In this case it sounds like the problem is solved and the tractor is ready to put in service with an expectation of normal performance.
 
/ couldnt resist, ym1700 #30  
The reason I said and suggest checking the water temp is, I have one of them infrared temperature guns and it is inaccurate, I also have a digital test prob that is used in checking HVAC ( air/heat systems), one is used to read the serface tempt, while the other is used to read the interior tempt,
 
/ couldnt resist, ym1700 #31  
I agree you will get better precision measuring the temperature with professional tools. But it seems to me all he needs now is a yes/no answer to whether the overheating problem is solved. So in this case the combination of infrared thermometer, warning light not coming on, and observing no boilover, leads to the conclusion that the repair is now completed (by fixing the leaky hose fitting) and he can put the tractor back in service.

Apparently the only problem was low water level. Also, there could have been boiling at spots in the head allowed by the low system pressure and low antifreeze percentage. (boiling at 212* instead of the 240* +/ - which a 30% coolant blend in a pressurized system would allow.)

Anyhow - it looks like the case is solved. :thumbsup:
 
/ couldnt resist, ym1700
  • Thread Starter
#32  
Well decided to sell..need to free up some cash. Anyone want it $2700 gets it all. Turfs and ags
 
/ couldnt resist, ym1700 #33  
Does it have a loader?

Heck whats it matter i dont need it or want it (well really i want as many as i can get, but that wont happen while im marreid so that wont happen)!

And we all here know the problems! ha
 
/ couldnt resist, ym1700 #34  
Well decided to sell..need to free up some cash. Anyone want it $2700 gets it all. Turfs and ags
Shouldn't have any problem selling it, if you do and you need to sale it quick, you might consider putting the AG tires back on, Drop the price to 2,500 then sell the turf's separate for 300, ;) would get you 100 more than you're asking, the lower 2500 price is more attracting to a potential buyer,
 
/ couldnt resist, ym1700 #35  
Yea should sell fast.
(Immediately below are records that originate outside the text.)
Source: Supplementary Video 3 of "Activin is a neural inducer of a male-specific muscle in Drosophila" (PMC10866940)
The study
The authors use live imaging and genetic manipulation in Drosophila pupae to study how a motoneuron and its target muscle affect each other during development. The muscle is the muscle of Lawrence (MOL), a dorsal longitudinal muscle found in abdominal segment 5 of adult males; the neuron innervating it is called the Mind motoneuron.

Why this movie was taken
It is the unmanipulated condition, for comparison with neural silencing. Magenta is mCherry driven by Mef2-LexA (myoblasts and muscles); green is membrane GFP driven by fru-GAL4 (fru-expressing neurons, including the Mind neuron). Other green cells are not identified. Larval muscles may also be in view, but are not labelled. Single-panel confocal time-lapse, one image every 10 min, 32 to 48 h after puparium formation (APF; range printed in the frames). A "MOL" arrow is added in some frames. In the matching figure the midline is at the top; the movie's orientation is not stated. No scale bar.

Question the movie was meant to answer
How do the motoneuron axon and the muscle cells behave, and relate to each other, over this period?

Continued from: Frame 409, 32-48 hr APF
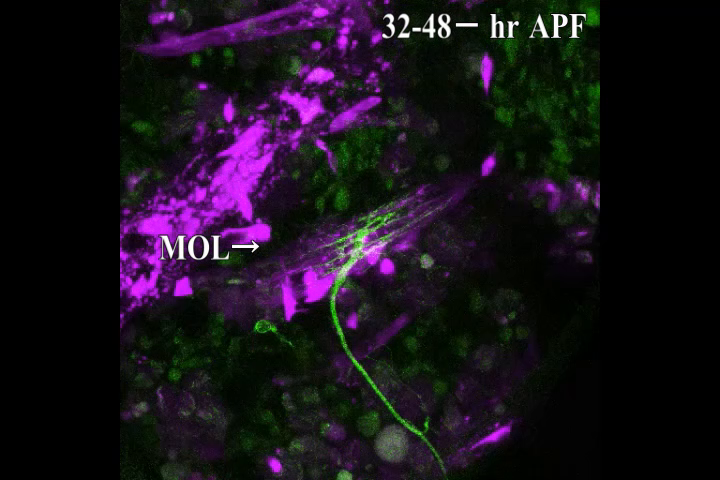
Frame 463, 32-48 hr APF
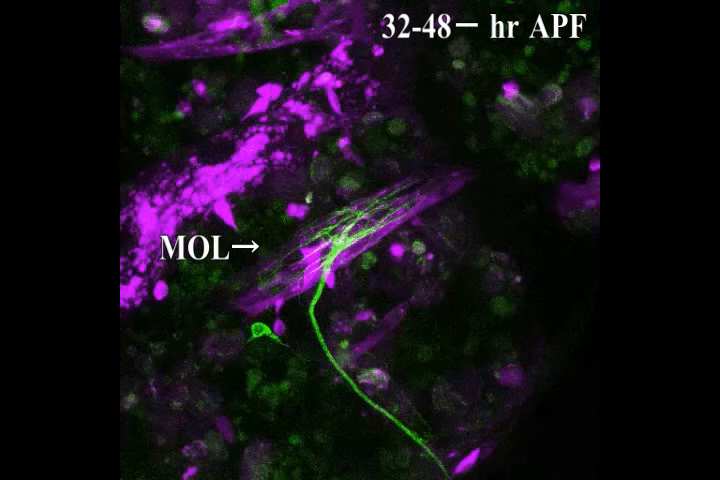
The MOL is maturing from a loose streaky sheet into a compact, tapered muscle, with the Mind arbor confined largely within its outline. The mCherry signal became smoother and sharper-edged along the base and toward both ends, as fused, aligning myotubes would produce; its overall brightness changed little, so this is organisation more than added signal. Nearly parallel GFP strands now span much of both flanks, so axon and fibres share one layout.

Few separate myoblasts remain at the muscle. Those along the base merged into one tailed mass, then a cell stretched along the trunk at the nerve entry; ten minutes later it was gone from the trunk and an angular cell sat on the muscle base beside it. Bright cells then lay across the fibres beside the branch point, where an angular one persists. Entry along the nerve is therefore likely, but I cannot confirm that it is one cell throughout or that it fused. Not every cell stays: a round one now hangs from the debris-side base by a thin stalk. Spindles beyond the tip away from the debris moved off, so recruitment there seems to be ending.

The secondary spur shortened to a hook and then a faint tuft, but a very thin strand still runs from it toward the rear band, about as bright as before. Most of that branch has withdrawn or thinned, not all of it. Debris remains abundant.

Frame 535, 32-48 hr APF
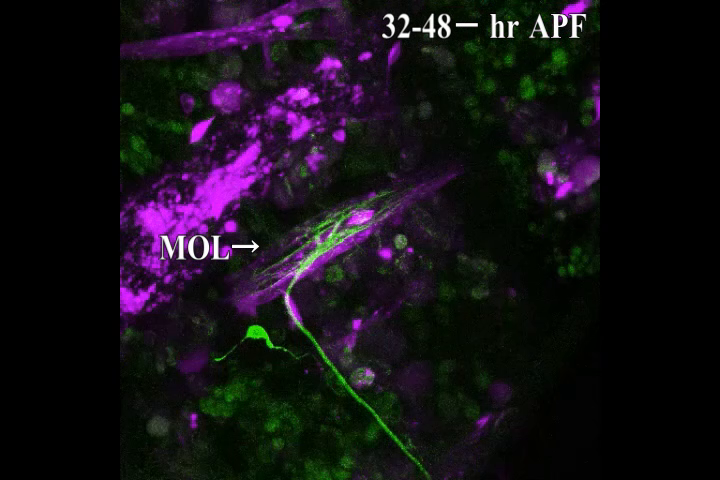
The MOL and its nerve are being reshaped together: the muscle has narrowed by about a fifth with little change in length, and the Mind axon now meets its base nearer the debris-side end, bends sharply, then runs along the fibres before branching. This replaces the symmetrical T I described. Muscle growth or tissue movement could shift the nerve's entry. The GFP strands have drawn into a tighter, fibre-aligned bundle; twigs briefly projected beyond the front edge but did not last, so stabilisation seems favoured over muscle. Behind, the last thin remnant of the secondary strand stayed traceable for most of this period and has now faded below detection, apart from a tuft at its base, so that branch has probably withdrawn or degenerated.

The bright cell beside the branch point apparently passed between the branches into the opposite flank and stretched along the fibres, still distinct, so entry into the muscle precedes any fusion. At the new bend, a myoblast flattened against the nerve, slid outward, then elongated back along it. This is the clearest sign that the axon is a two-way substrate.

Nearby, the unidentified GFP-positive, neuron-like cell has brightened and now shows two longer processes, one ending near the motor trunk, through growth, rising reporter or a focal change. Debris persists.

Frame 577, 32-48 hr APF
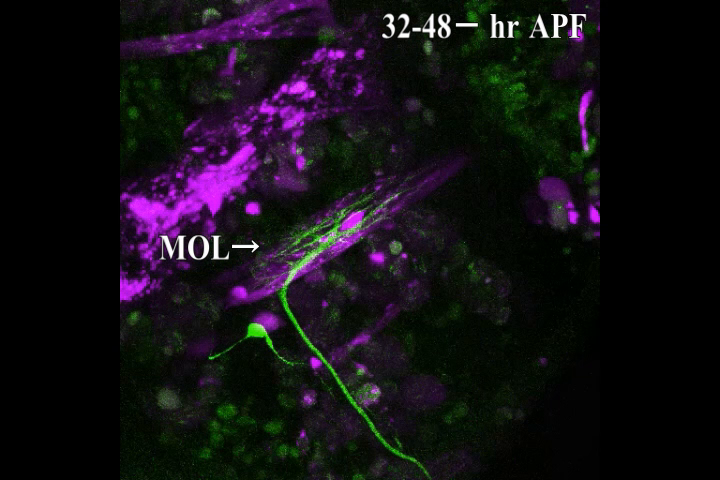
The MOL and the Mind arbor are now largely stable in layout, while the last visible myoblasts stay mobile around them. The axon keeps its sharp bend at the muscle base and its fibre-aligned strands. Fine twigs briefly thickened into a dense mesh and then thinned again, so terminal sampling probably continues within a fixed framework, though focus may contribute.

The myoblast stretched along the nerve left the bend, rounded up and travelled down the trunk away from the muscle; a bright cell now sits where the neuron-like cell's process meets the nerve, probably the same one. Nerve contact therefore does not commit a cell to this muscle. The bright cell inside the MOL narrowed, then became compact again, still unfused. A rounded cell now sits at the debris-side tip, so recruitment may not be over, as I suggested earlier.

Behind, a smoother mCherry band is visible again, so the rear band's earlier fading was probably focal. Debris has barely changed.

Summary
The printed clock gives only the 32-48 h APF range, so times within it are estimates from frame order at 10 min per image. At about 32 h, Mef2-driven mCherry marks scattered, spindle-shaped myoblasts, with a sparse, forked fru-driven GFP process among them. Within about two hours that process becomes a trunk with side branches, while the leading cell and others lengthen into dim bands lying across the nerve, probably nascent myotubes. From about 36 to 40 h, axon branches and muscle precursors share one axis, and myoblasts gather where the nerve enters. By about 42 h, the labelled MOL is a streaky sheet with a T-shaped arbor spanning both flanks. Between about 45 and 46 h it narrows by about a fifth, and near 48 h it is compact and tapered, with few separate myoblasts and a finely branched arbor lying largely within it. Myoblasts probably accumulate around the nerve, spread along fibres and fuse, while muscle order channels axon growth and off-target twigs withdraw. Fusion was never resolved. The globular mCherry mass persisted; it is probably larval muscle remains, which are known to stay fluorescent for days [PMC4855724].

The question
Axon and muscle develop together. The axon branches among unfused myoblasts before a discrete muscle is visible, cells cluster around its trunk and arbor, and both then align and consolidate into one innervated bundle. The movie answers this clearly for the overall sequence, but only partly for the relationship. Intermingling is visible from the start, myoblasts pack the branch point beside parallel strands by about 38 h, the T-shaped arbor lies along the fibres by about 42 h, and the compact innervated MOL is present at the end. The other bands that formed beside it are probably ordinary longitudinal muscles, which recruit fewer myoblasts than the MOL [PMC8316392]. Overlap does not prove contact, shifting focus hides cells, and 10 min intervals prevent tracing each one. In the study's silenced-neuron movie, the axon terminal withdraws and the band labelled MOL is then lost at about 42 h while a neighbouring band survives, so activity appears to be needed to keep the pair together. Whether the nerve attracts myoblasts remains open.

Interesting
First, myoblasts appear to use the nerve as a two-way track. At about 44 h one lay along the trunk and an angular cell then appeared on the muscle base beside it; after 46 h another elongated along the nerve at the bend, rounded up and moved down the trunk, away from the muscle. Nerve contact may guide cells without committing them. Confidence is moderate for the entry and good for the exit; sparse photoconversion with faster three-dimensional imaging, or laser-cutting the nerve, would test it.

Second, a secondary GFP strand reached a neighbouring, rear muscle band, shifted its tip to the band's base, thinned over several hours and became undetectable by about 47 h. This could be slow pruning of a branch on an alternative target, or withdrawal of a neighbouring axon. The thinning is well supported; when contact ended and by what mechanism are not. Single-neuron labelling would identify its source, and ablating the band would test target dependence.

Third, a GFP-positive, neuron-like cell with two processes emerges near the motor nerve from about 41.5 h and brightens for about four hours. Similar cells appear late in the silenced movie, so it is probably a regular peripheral neuron, perhaps sensory, that turns on the reporter independently of Mind activity. Its shape is clear, but its identity and any connection to the nerve are guesses. Neuronal and sensory markers, single-cell labelling and ablation would test them.

Was also wondering about the tires. Its bout time to start thinking about food plots. You will sell it fast. I do really hate I can't buy it. But I can only drive one tractor! And I really want a larger ag style tractor to turn a larger bush hog anyway. Like a jd. 10something or a ford 3000. Or even an old Massey but I don't see many of those.
 
/ couldnt resist, ym1700
  • Thread Starter
#36  
no loader, and I already put the ags back on it..:)

I put it on CL in my area and no bites yet..weird kinda they usually go fast. the turfs are practically brand new..so tractor is only like $1800 if you consider the cost of the turfs new.

Why am I selling? Figure one would ask...the workshop I am building is costing me more then I planned and to STAY married, I need to get my cash back out of this tractor..I probably shouldn't have bought it..but...lol
 
/ couldnt resist, ym1700 #40  
Too bad most don't know how much the turfs cost but cause they fit jd as well u may want to sell tractor for like $2200 and sell turfs separate.